Step 1: Find the derivative and its critical points
Using the rule $$\frac{d}{dx}\left(\frac{k}{x}\right)=-\frac{k}{x^{2}}$$, we get
$$f'(x)=\frac{1}{3}-\frac{3}{x^{2}}.$$ Set $$f'(x)=0$$ to locate stationary points:
$$\frac{1}{3}-\frac{3}{x^{2}}=0 \;\Longrightarrow\; \frac{1}{3}=\frac{3}{x^{2}} \;\Longrightarrow\; x^{2}=9 \;\Longrightarrow\; x=\pm 3.$$ Thus the only stationary points are $$x=-3$$ and $$x=3$$. In addition, $$f(x)$$ is not defined at $$x=0$$, so $$x=0$$ also separates intervals.

Step 2: Sign of $$f'(x)$$ in each interval
We test one value from each of the four regions determined by $$x=-3,0,3$$.

For $$x\lt -3$$, take $$x=-4$$:
$$f'(-4)=\frac{1}{3}-\frac{3}{16}\approx 0.145\gt 0,$$ so $$f'(x)\gt 0$$ in $$(-\infty,-3)$$ ⇒ increasing.

For $$-3\lt x\lt 0$$, take $$x=-1$$:
$$f'(-1)=\frac{1}{3}-3=-\frac{8}{3}\lt 0,$$ so $$f'(x)\lt 0$$ in $$(-3,0)$$ ⇒ decreasing.

For $$0\lt x\lt 3$$, take $$x=1$$:
$$f'(1)=\frac{1}{3}-3=-\frac{8}{3}\lt 0,$$ so $$f'(x)\lt 0$$ in $$(0,3)$$ ⇒ decreasing.

For $$x\gt 3$$, take $$x=4$$:
$$f'(4)=\frac{1}{3}-\frac{3}{16}\approx 0.146\gt 0,$$ so $$f'(x)\gt 0$$ in $$(3,\infty)$$ ⇒ increasing.

Step 3: Match the intervals with the symbols $$\alpha_i$$
From the sign chart, the intervals of monotonicity are
• Increasing: $$(-\infty,-3)$$ and $$(3,\infty)$$.
• Decreasing: $$(-3,0)$$ and $$(0,3)$$.

The problem states that
  • $$f(x)$$ is strictly increasing in $$(-\infty,\alpha_1)\cup(\alpha_2,\infty)$$,
  • $$f(x)$$ is strictly decreasing in $$(\alpha_3,\alpha_4)\cup(\alpha_4,\alpha_5)$$.

Comparing, we can assign
$$\alpha_1=-3,\qquad \alpha_2=3,$$
$$\alpha_3=-3,\qquad \alpha_4=0,\qquad \alpha_5=3.$$ (The same numerical value may occur for different indices; only the positions in the description matter.)

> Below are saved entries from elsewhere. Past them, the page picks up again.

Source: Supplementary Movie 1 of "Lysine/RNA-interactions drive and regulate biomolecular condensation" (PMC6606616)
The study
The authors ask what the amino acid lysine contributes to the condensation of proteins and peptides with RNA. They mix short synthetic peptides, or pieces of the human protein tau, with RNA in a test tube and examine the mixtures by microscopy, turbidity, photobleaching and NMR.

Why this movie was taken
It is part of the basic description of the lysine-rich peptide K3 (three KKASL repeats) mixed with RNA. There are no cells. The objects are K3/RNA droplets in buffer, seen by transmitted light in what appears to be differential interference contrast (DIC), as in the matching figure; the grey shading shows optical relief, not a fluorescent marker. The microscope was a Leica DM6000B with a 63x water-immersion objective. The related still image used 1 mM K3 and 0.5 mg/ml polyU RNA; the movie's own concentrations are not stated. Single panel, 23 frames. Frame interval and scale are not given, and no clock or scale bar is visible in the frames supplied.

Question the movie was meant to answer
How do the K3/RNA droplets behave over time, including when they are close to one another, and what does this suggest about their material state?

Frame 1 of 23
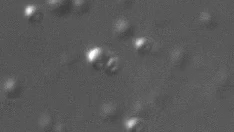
The mixture has already separated into two phases: compact droplets, presumably rich in K3 and RNA, are scattered through a more dilute solution. K3 carries six lysines in its three KKASL repeats, so at near-neutral pH each short peptide is strongly positive and can bridge phosphates on the long, negative RNA chains. Pairing of these charges, often helped by the release of small counterions, is known to drive complex coacervation in similar peptide/RNA mixtures. The bonds are individually weak and many, so molecules can swap partners and the dense phase may flow, though strong binding can instead give a gel or solid.

The test is what happens when droplets meet. Liquids should merge and relax to a single sphere under surface tension, whereas solids should stick and keep their outlines.

Here most droplets stand apart, some sharp and others blurred because they lie at different depths; a single still cannot show which float freely and which are held on a surface. Near the centre, a larger droplet lies beside a smaller one, close enough to touch in projection. Their relief patterns remain distinct, so they have not visibly merged, but they could be at different heights. One still frame cannot establish whether they are liquid.

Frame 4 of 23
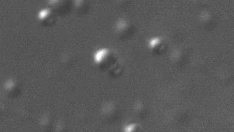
The central droplets travel together as a close pair, probably near contact, but nothing yet shows that K3 and RNA flow between them. While both drift, their separation in projection shrinks by less than a tenth and their axis turns slightly. The smaller one's bright near edge fades step by step until its relief runs into the shaded side of the larger one. In DIC that edge marks a steep optical step, so its loss could mean that the buffer gap is narrowing, or that the small droplet is tilting under or over its partner. The large droplet's bright cap keeps its size, whereas taking in its neighbour should enlarge it, so fusion has probably not begun.

The other sharp droplets stay compact as they move by unequal amounts, and one near the lower edge moves differently from the rest, suggesting flow plus Brownian motion. The blurred objects hardly move, so they are more likely held on a surface out of focus than floating freely.

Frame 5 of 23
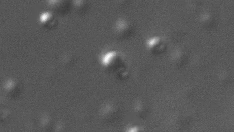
The central pair moves almost as one body, which strengthens the case that the two droplets are touching or nearly so. The large droplet and its smaller partner shift together by nearly the same distance and in the same direction, much farther than any other droplet. Two unattached droplets would be unlikely to keep step so closely, although a shared local current could carry both.

Moving together is not fusion. The pair stays as elongated as before, with the small partner's relief still protruding at the far end and the large droplet's cap unchanged in size. Surface tension has therefore not visibly pulled K3 and RNA into one shape. A film of buffer may still separate two liquid surfaces, or two gel-like droplets may have stuck together; this step cannot tell these apart.

The other sharp droplets take smaller steps in differing directions, so Brownian motion or uneven local flow moves them, while the blurred ones remain almost fixed.

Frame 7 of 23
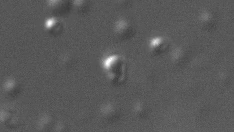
The central pair swings round without yet fusing. The small droplet stays a separate bump through frame 6, then the pair's axis turns further and the bump moves in below the large droplet. In the last frame a faint pale lobe appears just under the bright cap, probably the small partner's own lit edge coming into view, and a curved edge runs along the far side of the pair. These edges could suggest a filled notch, but the body is no shorter or broader overall and the large droplet's cap keeps its size and brightness. Rotation of a touching pair therefore explains the step better than K3 and RNA flowing through a wide neck.

A liquid pair can linger like this while the last buffer film between the surfaces drains, or while like charges on them repel; either is a guess here. A stuck gel pair would look the same.

Unpaired sharp droplets remain compact while drifting, the right-hand one shifting up and back, as Brownian motion or shifting flow would produce. The droplet at the lower edge leaves view.

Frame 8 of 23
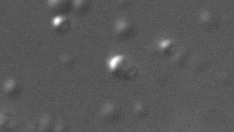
The central pair turns again and still looks like two bodies in contact or overlap, not one relaxed droplet. The pale lobe below the bright cap disappears, and the shaded part now stretches obliquely away from the cap as a faint tail. The large droplet's cap is the same size and brightness as before, so there is no sign that it has taken in its partner's K3 and RNA. The smoother appearance more likely comes from the small droplet swinging behind or beside the large one, where its own relief is weak.

The step therefore gives no test of the material. A liquid pair that has not yet opened a neck and a gel pair that has stuck would both keep two lobes while they rotate.

The other two sharp droplets shift the same way as the central pair, suggesting a shared current, while the blurred ones stay put. The right-hand one also dims, probably through a change of height or because it is starting to overlap a blurred neighbour.

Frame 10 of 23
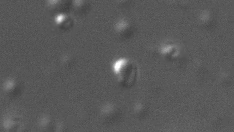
The central pair remains two-lobed while it turns. Its shaded side swings back below the large droplet and lengthens over these frames. By the last one, a weak pale bulge reappears beneath the bright cap, and a dark band and second curved edge lie inside the outer rim. The cap itself has hardly changed in size, so the small partner is probably still distinct and is coming round into view. A neck could be just starting to open at the bulge, but K3 and RNA have not visibly merged into one body. The pair also jumps in the last step, and fine striping suggests motion during exposure, which could double some edges.

The case for liquid therefore stays open until one outline forms and remains round.

The right-hand droplet broadens and gains a second lobe where a faint, stationary neighbour lay, so it may be meeting that neighbour, although overlap or defocus could look the same. The three sharp droplets now move in different directions, which weakens the idea of one shared current.

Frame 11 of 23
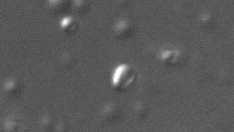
The central partners fuse in this step, the clearest event so far. In the previous frame the bright cap ended partway down the body, leaving a bulge beyond it; now one smooth, unbroken bright edge runs along the whole left flank and the outline is a broad oval. The cap lengthens by about a third and its total brightness rises by about 40%, while the unpaired upper-left droplet's cap stays within its earlier range. That fits a neck opening wide within one frame, as K3 and RNA flow together and surface tension fills the indentation. A partner rotating into line could look similar if this proved to be brief. The pair kept two lobes for many frames before this, so the wait was probably for contact or film drainage, not for flow inside the droplets.

A bright line remains inside the shaded side, but the unpaired upper-left droplet shows a fainter one, so it may be optical and not a boundary between partners.

The right-hand pair keeps two lobes and has not visibly merged. All three sharp objects move downward, with different sideways steps, while the blurred ones stay put, so a shared current with added Brownian motion is again plausible.

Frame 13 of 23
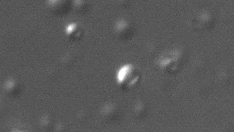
The central droplet settles further toward a sphere, which favours complete fusion. Its bright cap becomes about a tenth shorter and nearly a tenth thicker in two same-direction steps, while the cap's area stays the same, and no bulge reappears as the body drifts to the right. This shortening at constant area fits surface tension drawing in a K3/RNA liquid whose charge contacts keep exchanging, whereas a stuck gel pair should hold its length. A slow turn of an oval body could still contribute. The inner bright line persists, but the unpaired upper-left droplet keeps a similar inner spot, so it is more likely light bending through a rounded droplet than a second partner.

The right-hand droplet has not fused with its blurred neighbour. It slides down past the neighbour, which has held its place from the start, so their combined shape becomes slanted but keeps two lobes. They are probably overlapping at different heights, though a brief touch cannot be excluded.

A blurred droplet at the lower left moves out of view while its neighbours stay fixed, so blurred droplets are not all held on a surface.

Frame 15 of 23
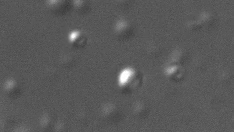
The central droplet behaves more like one fused K3/RNA body, because its bright cap stays continuous and grows broader while no second lobe returns. The cap keeps shortening and widening, and its proportions now match those of the large droplet before it fused. The oval of the cap is therefore mostly DIC shading, and the body is probably close to round. The inner bright line fades over both steps. Loss of the last internal boundary could do this, but a small focus shift could too, so the cap's steady rounding is the better evidence.

The right-hand objects now separate: a sharper lower droplet with its own dark rim moves down and away, while the blurred upper one stays in place. They were therefore most likely passing at different heights. Their parting shows that overlap in projection need not mean contact, so it says nothing about whether the droplets resist fusion.

All three sharp droplets end lower, consistent with a shared current plus Brownian motion, while most blurred ones stay fixed.

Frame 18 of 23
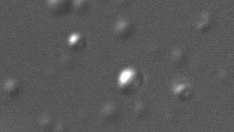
The central K3/RNA body has nearly reached a steady shape, as expected once surface tension has little area left to remove. Over three steps it keeps one continuous bright cap, slightly shorter at most, and no second lobe reappears. This strengthens the case for a fused liquid droplet, although a gel that had set in this shape would also hold still. The unpaired upper-left droplet has a cap slanted the same way, so DIC shading probably accounts for most of the remaining oval.

The central droplet also almost stops moving, while the right-hand droplet travels well downward and the upper-left one wanders and ends slightly lower. It may have come close to or touched a surface, or flow may differ with height; its larger size alone would only slow Brownian motion modestly.

The right-hand droplet leaves its blurred neighbour behind, intact and unmoved, supporting passage at different heights. At the upper right, a faint mobile object lies close against a blurred one and overlaps it, but fusion cannot be distinguished from overlap.

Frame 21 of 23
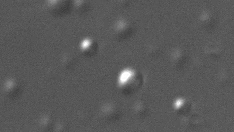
The fused K3/RNA body now seems anchored: its position and continuous bright cap are unchanged over three steps while the two other sharp droplets keep travelling. Brownian motion should jostle a free droplet, so it has probably stuck to a surface; condensates often adhere to glass (PMC11145189). It stays sharp and bright, however, while the fixed small droplets are blurred, so it has not visibly spread out, and it may sit on a different surface or simply stand taller. No second lobe returns, which still favours complete fusion, but a pinned body can no longer tumble to reveal a hidden side, and a set gel would look equally steady.

The right-hand droplet keeps moving downward while its cap becomes compact and its inner ring disappears. An apparently unfused droplet can therefore gain and lose such a mark, probably through a change in height, which supports the optical reading of the central inner line. The upper-left droplet drifts toward the central one, but a wide gap remains.

At the upper right, the faint mobile object separates from the blurred one, which stays in place, so their earlier overlap was not fusion.

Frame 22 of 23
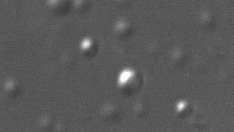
The fused K3/RNA body stays put and keeps its shape for another step, as expected of a droplet that has finished relaxing and probably sticks to a surface. Its single bright cap is unchanged and no notch or second lobe returns. This adds persistence, but no new test of whether the interior still flows, because nothing deforms it or meets it.

The right-hand droplet again moves down and slightly outward, away from the centre, with its compact cap intact, so the surrounding buffer still carries or jostles free droplets. The upper-left droplet barely moves, however, so I should not treat one quiet step as proof of anchoring; the central droplet's case rests on several such steps in a row. Local flow may differ with height, or the upper-left droplet may be nearing a surface too.

The faint mobile object at the upper right becomes harder to see, probably by leaving focus rather than dissolving, while most blurred droplets remain fixed. No new contact or fusion is visible.

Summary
K3, a short peptide with six lysines, pairs its positive charges with RNA phosphates, and the mixture has already separated into dense droplets and dilute buffer at frame 1. Many weak, exchangeable contacts would let the dense phase flow while surface tension favours round shapes. A large and a small droplet lie side by side at frame 1 and travel together, turning about each other as a two-lobed pair until frame 10. The large one's bright DIC cap keeps its size throughout. Between frames 10 and 11 they fuse: the cap lengthens by about a third in one step and the bulge is gone. The joined body then shortens and widens without changing its cap area, fastest at first. By frame 15 its proportions match those of the large droplet before fusion, and it keeps that shape to frame 22. From about frame 15 it hardly moves, probably held on a surface. The other sharp droplets drift and stay compact, and most blurred ones stay fixed. The right-hand droplet passes over or under a fixed blurred neighbour from about frame 10 to frame 15 and leaves it unchanged. Real times are unknown because no frame interval is given.

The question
The movie answers largely yes for liquid behaviour. Two K3/RNA droplets became one smooth body that relaxed toward round and stayed so (frames 10, 11, 13, 15 and 22). Solid particles, or a gel pair that had only stuck together, should have kept the notch and the length. Merging within one frame and relaxing over about four more suggests that flow is quick compared with the wait beforehand. The limits are that only one fusion is visible, the pair rotated before it, and a small focus change near frame 15 may exaggerate the last rounding. A partner hidden behind the large droplet is unlikely, because the enlarged cap lasted for the rest of the movie. Without time, scale or photobleaching here, viscosity and molecular exchange cannot be judged, nor can slow gelation after fusion.

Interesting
1. The partners stayed close for about ten frames before joining. A draining buffer film or charge repulsion between droplet surfaces could delay fusion. The delay is clear in projection; confidence in its cause is low, because the height of each droplet is unknown. In the study's tau/dextran movie a pair also travels as two lobes before merging within one frame, so such waiting is not special to K3. Holding droplets together with optical tweezers while varying salt or the K3:RNA ratio, and measuring droplet charge, would test this.

2. The fused droplet stopped moving while others drifted. K3/RNA may adhere to the glass, perhaps through lysines and its negative charge; lysine-peptide/RNA droplets can wet an unpassivated plastic surface (PMC10275638). The arrest is clear, but its cause is a moderate-confidence guess. In the study's K18/RNA movie a droplet that stops fades as it settles, whereas this one stays bright, so any contact here has not spread it visibly. Side-view confocal imaging on bare and passivated glass would show contact and wetting.

3. Inner rings or lines in the sharp droplets come and go, and are weaker or gone by frame 22. Focus is the likeliest cause, as droplets change height; a drifting K18/RNA droplet shows the same ring and loses it on stopping. Internal dilute pockets are a less likely alternative, and confidence in them is low. Focus stacks with labelled K3 and RNA would separate the two.

Step 4: Compute the required sum
$$\sum_{i=1}^{5}\alpha_i^{2} =\alpha_1^{2}+\alpha_2^{2}+\alpha_3^{2}+\alpha_4^{2}+\alpha_5^{2}$$ $$=(-3)^{2}+3^{2}+(-3)^{2}+0^{2}+3^{2}$$ $$=9+9+9+0+9$$ $$=36.$$

Answer: $$\sum_{i=1}^{5}\alpha_i^{2}=36$$, which corresponds to Option D.